Evaluation of the patient with suspected esophageal perforation begins with a detailed history and physical examination. Particular attention should be given to any recent history of instrumentation or trauma to the neck or torso, quantitative and qualitative assessment of recent food and liquid consumption, evidence of malignancy such as recent weight loss or dysphagia, or any signs of progressing sepsis. Hemodynamic instability should be immediately addressed with placement of large-bore intravenous catheters and fluid administration. Once esophageal perforation is suspected, antero-posterior and lateral upright chest and abdominal radiographs should be obtained without delay. Radiographic findings suspicious for perforation include subcutaneous emphysema, the ­presence of pleural effusions, pneumomediastinum, hydro/­pneumothorax, and pleural thickening. Radiographs are particularly useful in the setting of suspected iatrogenic perforation, as they may prove diagnostic in up to 80% of these patients. Furthermore, radiographs have utility in terms of localization of the defect; a right pleural effusion suggests a mid-esophageal perforation, while a left effusion portends a lower esophageal lesion.
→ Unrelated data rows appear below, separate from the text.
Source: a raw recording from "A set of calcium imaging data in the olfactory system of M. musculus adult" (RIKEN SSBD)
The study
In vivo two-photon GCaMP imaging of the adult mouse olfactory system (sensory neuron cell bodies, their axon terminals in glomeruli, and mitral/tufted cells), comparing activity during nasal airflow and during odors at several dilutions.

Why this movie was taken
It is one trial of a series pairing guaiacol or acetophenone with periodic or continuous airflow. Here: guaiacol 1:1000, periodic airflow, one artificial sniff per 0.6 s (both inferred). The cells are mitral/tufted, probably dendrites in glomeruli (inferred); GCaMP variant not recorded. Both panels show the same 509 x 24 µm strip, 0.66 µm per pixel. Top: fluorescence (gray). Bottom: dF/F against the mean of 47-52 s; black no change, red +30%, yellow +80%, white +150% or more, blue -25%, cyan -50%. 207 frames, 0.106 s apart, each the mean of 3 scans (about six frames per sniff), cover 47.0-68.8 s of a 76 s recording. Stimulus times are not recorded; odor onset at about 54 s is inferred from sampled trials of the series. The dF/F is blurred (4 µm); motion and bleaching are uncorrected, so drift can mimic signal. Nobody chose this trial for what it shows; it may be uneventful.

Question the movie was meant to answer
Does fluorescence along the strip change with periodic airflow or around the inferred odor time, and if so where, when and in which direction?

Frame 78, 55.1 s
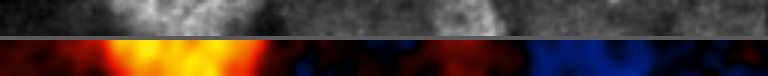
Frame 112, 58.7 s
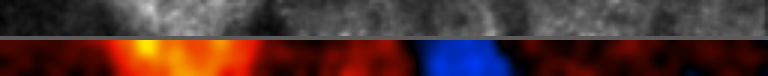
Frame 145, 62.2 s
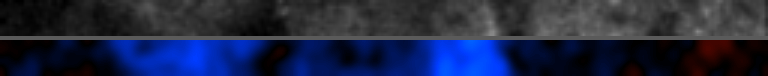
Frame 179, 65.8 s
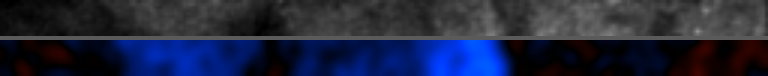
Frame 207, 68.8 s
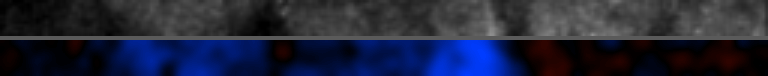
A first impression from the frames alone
The strongest responder loses most of its airflow rhythm after odor while its neighbor keeps cycling. After its last burst near 60.1 s the left territory falls below its pre-odor mean with almost no ripple at 62.2 s. It recovers only a partial swing by 68.8 s. The middle territory keeps a swing of about pre-odor size, so airflow was still arriving. Odor and mechanical responses are known to share the sensory cAMP cascade, so guaiacol may have desensitized airflow sensing in one receptor channel only. Lasting inhibition or tuft hyperpolarization would look the same.

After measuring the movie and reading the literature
Strong odor response leaves airflow rhythm weakened
In both guaiacol trials with pulsed air, the most strongly excited patch of the mouse olfactory bulb lost about three quarters of its rhythmic response to plain air pulses and regained only about half within eight seconds, while the patch beside it kept its full rhythm; why is untested.

Mitral and tufted cells follow each puff of air through the nose even without odor, and part of that rhythm is attributed to touch-like sensing in olfactory neurons (cited). What remains of it after a strong odor?

Seen: in 2 of 2 guaiacol trials the left glomerulus (L) is tripled in mean by odor. Its swing to plain air then drops to roughly a quarter and returns only to 0.45 and 0.53 of normal by the end. The middle glomerulus (M), in the same frames, is at 1.03 and 1.09, so air was still arriving. A measure that assumes no waveform agrees. Motion, saturation, repeated frames and spill-over do not explain it, and three-scan averaging acts equally before and after.

The first reader overstated two points. The rhythm is reduced, not gone. And L is not alone: R1, excited mainly at onset, ends at 0.67 and 0.71. "One receptor channel only" is wrong.

The acetophenone trials help. L, not excited by that odor, keeps its rhythm in 2 of 2. R2, the most sustained responder there, ends at 0.08 and 0.16, though its loss builds slowly. Over both odors, 8 of 12 excited patch-trials lost rhythm and 0 of 8 unexcited ones did, but these are only ten patch-odor pairs from probably one mouse, sorted by cut-offs chosen afterwards.

Untested: the cause. Sensory terminals were not imaged. Sensory adaptation remains my first choice at about 45%: peaks are lost more than the floor, recovery is slow, and published habituation of such signals is mainly peripheral. Several measurements speak against a simple version. Guaiacol-excited M is spared in 2 of 2. L peaks fall only about a tenth during odor. Loss tracks excitation poorly. M is silenced by acetophenone and then rebounds to 3.3 times its normal swing. Lasting inhibition or hyperpolarization (about 37%) fits those facts at least as well, although L's suppression by acetophenone clears within about two seconds. A delay of the remaining L ripple is real but not specific, because other patches also shift.

The nearest paper opened, PMC4585128, shows odor weakening later odor responses. What may be new is odor weakening the response to plain air within seconds, next to a spared neighbor. The probable source paper could not be opened and may already plot this. I rate it a new case of a known kind, with an unproven mechanism. Imaging sensory terminals in the same glomerulus would decide.

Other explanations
1. Lasting bulbar inhibition or after-hyperpolarization of the tufts, about 37%. For: suppression without excitation exists here (acetophenone: L falls to about 54% of mean); acetophenone M is silenced, then rebounds out of phase; R1 loses swing while guaiacol is still on. Against: L's acetophenone suppression clears to about 90% of swing within 2 s, far faster than after guaiacol; Moran et al. find little M/T suppression without loss of input. Receptor antagonism could also give suppression without excitation.

2. Lingering odor, as tonic activation or antagonism, about 10%. For: clearance from mucus can be slow. Against: L mean is below baseline and falls fast after the last pulse.

3. Indicator non-linearity or slow calcium clearance, about 5%. Against: the mean is below baseline. Indicator kinetics were not measured.

4. Motion, focus, bleaching or stopped airflow, under 3%. Against: checks, with M intact in the same frames.

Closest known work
Nearest opened: PMC4585128 (excerpts). A 30 s odor lowers later odor responses in M/T GCaMP2 glomeruli for minutes while nerve stimulation still works, so the site is peripheral. Same: glomerular loss after odor. Left as new here: the test stimulus is plain airflow, within the first 8 s, after about 6 s of odor, with a spared neighbor in the same scan.

PMC8059884 (excerpts): M/T suppression mostly matches reduced glutamate; adaptation grows with dose. Airflow rhythm after odor not described in the passages read.
PMC6597857 (excerpts): artificial inhalation; clean-air responses taken late after odor; no loss described there.
PMC13116878 (excerpts): airflow-driven basal activity differs between glomeruli; no seconds-scale aftermath in the passages read.
PMC7378796 (excerpts): sniff-locking; no aftermath in the passages read.
PMC4672005 (excerpts): M/T adaptation over odor sniffs.
PMC4299258 (Connelly 2015) and PMC3761593 (Patterson 2013): not in the open collection; either may be closer.

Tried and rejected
Motion (at most 0.07 px), repeated frames (0); saturation (0.06%); spill-over; uniform dimming (M unchanged).

Could processing have made it? Each frame averages 3 scans; calculated attenuation at the sniff frequency is about 5%, identical before and after odor. Waveform harmonics are small in both periods, and the shape-free swing agrees with the fit. The 4 um blur and dF/F baseline affect only the color panel, which I did not use for swing. The excerpt ends at 68.8 of 76 s, so full recovery is not seen. The strip shows one narrow slice of each glomerulus.

Dropped: a timing delay specific to L, because R2 and R3 also shift; a graded link between excitation and later loss; phase without a reference, because of frequency error; brightness across movies, because contrast appears scaled per file. All ten searches used, with no direct report found.

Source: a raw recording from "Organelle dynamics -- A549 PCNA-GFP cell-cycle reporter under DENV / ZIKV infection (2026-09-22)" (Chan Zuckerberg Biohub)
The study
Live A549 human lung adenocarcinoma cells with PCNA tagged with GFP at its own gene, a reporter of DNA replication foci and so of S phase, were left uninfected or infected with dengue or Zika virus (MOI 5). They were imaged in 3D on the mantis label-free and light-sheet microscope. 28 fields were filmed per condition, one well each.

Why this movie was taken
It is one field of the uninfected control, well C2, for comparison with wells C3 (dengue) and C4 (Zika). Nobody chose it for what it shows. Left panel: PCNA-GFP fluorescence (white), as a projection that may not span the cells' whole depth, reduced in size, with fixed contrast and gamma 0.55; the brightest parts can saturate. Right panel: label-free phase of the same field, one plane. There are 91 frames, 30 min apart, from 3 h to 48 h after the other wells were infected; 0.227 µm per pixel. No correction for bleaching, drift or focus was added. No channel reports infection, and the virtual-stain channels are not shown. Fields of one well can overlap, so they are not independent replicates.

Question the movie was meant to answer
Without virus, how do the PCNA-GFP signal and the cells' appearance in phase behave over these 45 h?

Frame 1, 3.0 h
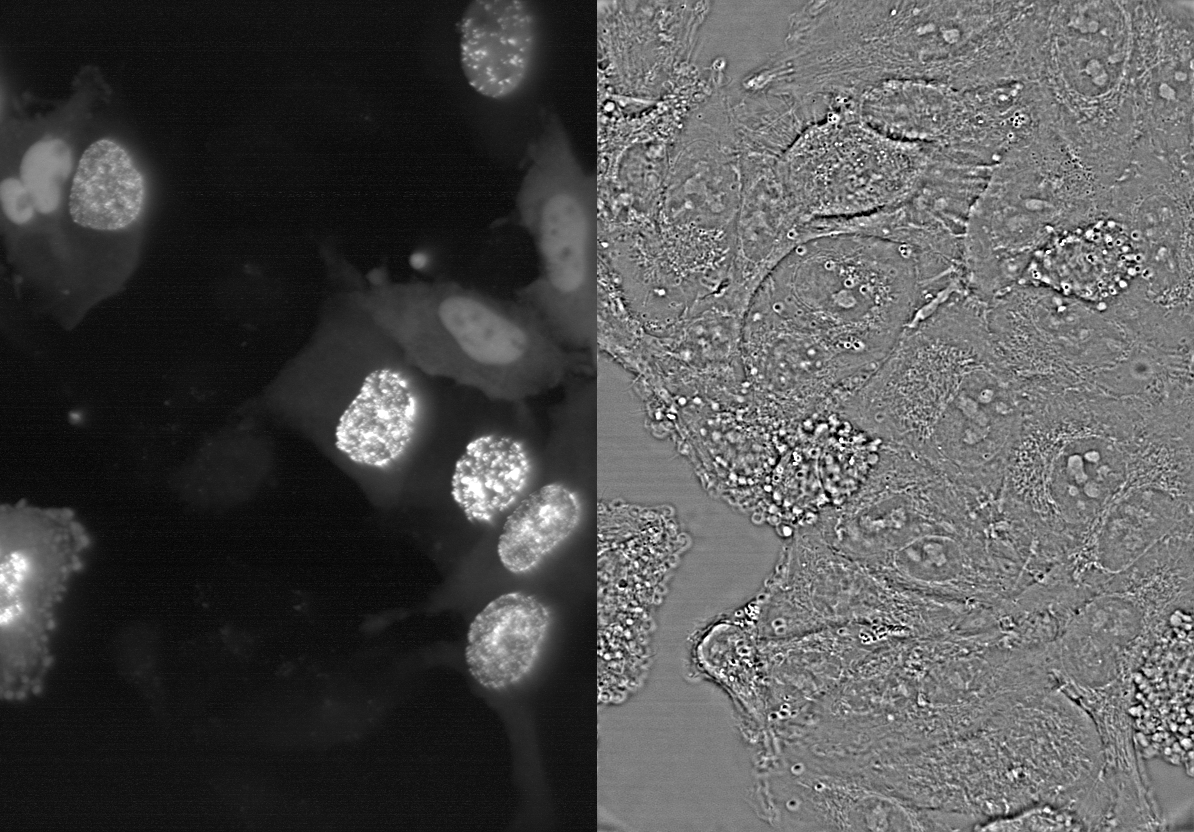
These A549 cells form a lung epithelial sheet in which PCNA, the sliding clamp that tethers DNA polymerases, carries GFP at its own gene. In cycling cells generally, PCNA is spread through the nucleoplasm in G1 and G2 and gathers at replication sites in S phase: many fine foci early, then perinuclear and perinucleolar ones, then a few large ones over late-replicating heterochromatin. This uninfected well shows how that cycle, and cell shape and survival, run without dengue or Zika.

The population is unsynchronised. At least six nuclei are replicating DNA. One at upper left has fine, dense foci, suggesting earlier S phase, while two in the central group have coarser, brighter clusters, probably mid to late, although saturation blurs the staging. Two spindle-shaped cells hold smooth nuclear PCNA with dark nucleoli and some cytoplasmic signal, so they are outside S phase; one frame cannot separate G1 from G2.

Many spread cells with clear nuclei and nucleoli in phase have almost no GFP. They may be quiescent with little PCNA, or lack a working tag. Phase also shows a nearly continuous sheet with open edges, and several compact cells packed with granules or vesicles. One at the left margin still holds bright nuclear PCNA; those cells may be stressed, but texture alone does not show death.

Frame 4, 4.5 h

The gold standard for diagnosis of perforation is a contrast swallow study, done in the presence of the treating surgeon. Performed fluoroscopically, the patient should be oriented obliquely relative to the source and remain in a standing, semierect position, which will facilitate the detection of small leaks (Fig. 14.1 through Fig. 14.5). Given the risk of severe pneumonitis associated with gastrograffin aspiration, angiography agents are preferred. Barium use can complicate future imaging in the patient due to persistence of the substance in the esophagus for several days, and should only be used if an obvious perforation is not detected on initial swallow evaluation with a water-soluble contrast agent. Although essential in the initial evaluation of suspected esophageal perforation, the false negative rate of contrast radiography approaches thirty percent.